Most wealthy families invest directly in other business ventures and in property, but once the founding entrepreneur has gone, who is going to manage these assets and on what basis? Is part of the family fortune available to support the entrepreneurial activities of younger family members, and if so on what basis? Who will administer and oversee these arrangements on an ongoing basis – senior members of the family, independent trustees, the head of the family office or a private bank?
In an age when people are increasingly conscious of their individual ‘rights’ it can no longer be assumed that most members of a wealthy family will ‘toe the line’ and accept the decisions made on their behalf. The need for effective communication and consultation processes is what primarily distinguishes managing wealth for a family, as oppose to an individual.
There is far more to this than arranging meetings and sending out reports – it can be an ongoing, if subtle process of negotiation between family members and advisers, continually managing expectations and perceptions, confronting unreasonable demands before they get out of hand and pre-empting potential disputes. In a sense, it is far more of a task than managing the board of a company, because family members cannot be subjected to the same disciplines and they have very varied understanding of the issues.
All of this requires very considerable management skills and the question is who is to perform this vital role and what support do they require? Often, the family will have an acknowledged leader from the senior generation, but will he or she have the necessary skills and experience and where do they look to for support – the family office, their professional advisers and trustees or their private bank?

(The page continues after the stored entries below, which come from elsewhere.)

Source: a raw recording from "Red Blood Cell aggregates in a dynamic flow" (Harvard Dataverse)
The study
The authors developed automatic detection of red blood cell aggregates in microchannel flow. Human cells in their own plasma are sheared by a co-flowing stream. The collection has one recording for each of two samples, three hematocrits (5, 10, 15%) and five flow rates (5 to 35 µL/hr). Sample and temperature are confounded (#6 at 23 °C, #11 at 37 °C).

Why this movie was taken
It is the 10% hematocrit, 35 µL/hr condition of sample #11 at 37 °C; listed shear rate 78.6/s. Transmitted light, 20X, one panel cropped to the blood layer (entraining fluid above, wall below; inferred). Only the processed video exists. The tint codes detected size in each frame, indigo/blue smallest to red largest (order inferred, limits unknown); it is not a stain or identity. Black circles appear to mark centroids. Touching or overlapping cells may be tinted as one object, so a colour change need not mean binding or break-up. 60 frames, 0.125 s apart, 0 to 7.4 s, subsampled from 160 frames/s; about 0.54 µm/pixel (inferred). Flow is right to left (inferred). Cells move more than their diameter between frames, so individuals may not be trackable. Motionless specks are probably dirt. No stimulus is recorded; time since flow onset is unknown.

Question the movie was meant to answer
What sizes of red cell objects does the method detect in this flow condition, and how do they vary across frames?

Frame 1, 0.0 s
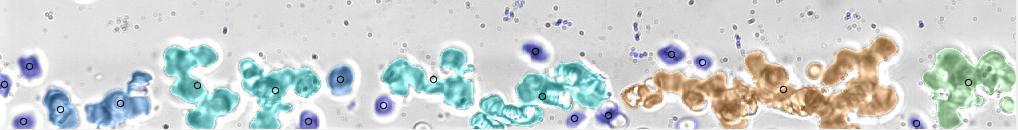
Human red cells suspended in their own plasma are travelling along a microchannel wall, dragged by a faster stream beside them. Red cells are flexible biconcave discs about 8 µm across. At low shear, plasma proteins, chiefly fibrinogen, let them adhere face to face into rouleaux, which branch into larger clumps; whether this works by bridging or depletion is still debated. Shear opposes this weak, reversible attraction by pulling contacts apart, while also driving new collisions. The experiment asks what object sizes persist at 10% hematocrit and a listed 78.6/s, which lies above the 1–50/s that related work took as the aggregation range (PMC6053157).

At this moment the suspension is strongly mixed in size. Isolated cells, ranked smallest by the detector, travel beside clumps of several cells and one branched, upper-class object roughly 150 µm long. Striped textures in some clumps near the wall suggest stacked, rouleau-like cells, and plasma gaps separate neighbouring clumps. The close-up shows two separate cells just above an irregular chain of crowded cells. The largest object is probably several clusters touching or overlapping in projection, so it may overstate what is truly bound, while ring-shaped cells left untinted near the wall show that detection can also miss cells. One frame cannot show whether contacts are forming or breaking.

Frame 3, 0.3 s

The role of the family office
Many wealthy people choose to distribute their wealth to individuals, but for a variety of reasons, many other families are tied together by collectively held wealth, most frequently through a holding in the family company.
From the above, it will be clear a family would be very fortunate to find an individual with all the skills and knowledge required to run a family office, combining extensive knowledge of law, tax and investment management with high level business management, communication skills and exceptional personal qualities. One cannot help ask whether the job is sufficiently satisfying for the quality of individual required and this is precisely why the private banks claim that they can field a stronger team, with access to all the necessary skills.
Not everyone, however, is convinced that such individuals want to work in a private bank or that the working environment gives them the freedom to exercise their talents effectively, as well as impartially.
It is perhaps little wonder that an increasing number of individuals have concluded they can best offer such a service to families if they are more independent, both from the family and from the private bank and we can expect to see an increasing number of small boutiques attracting the business of very wealthy individuals and families.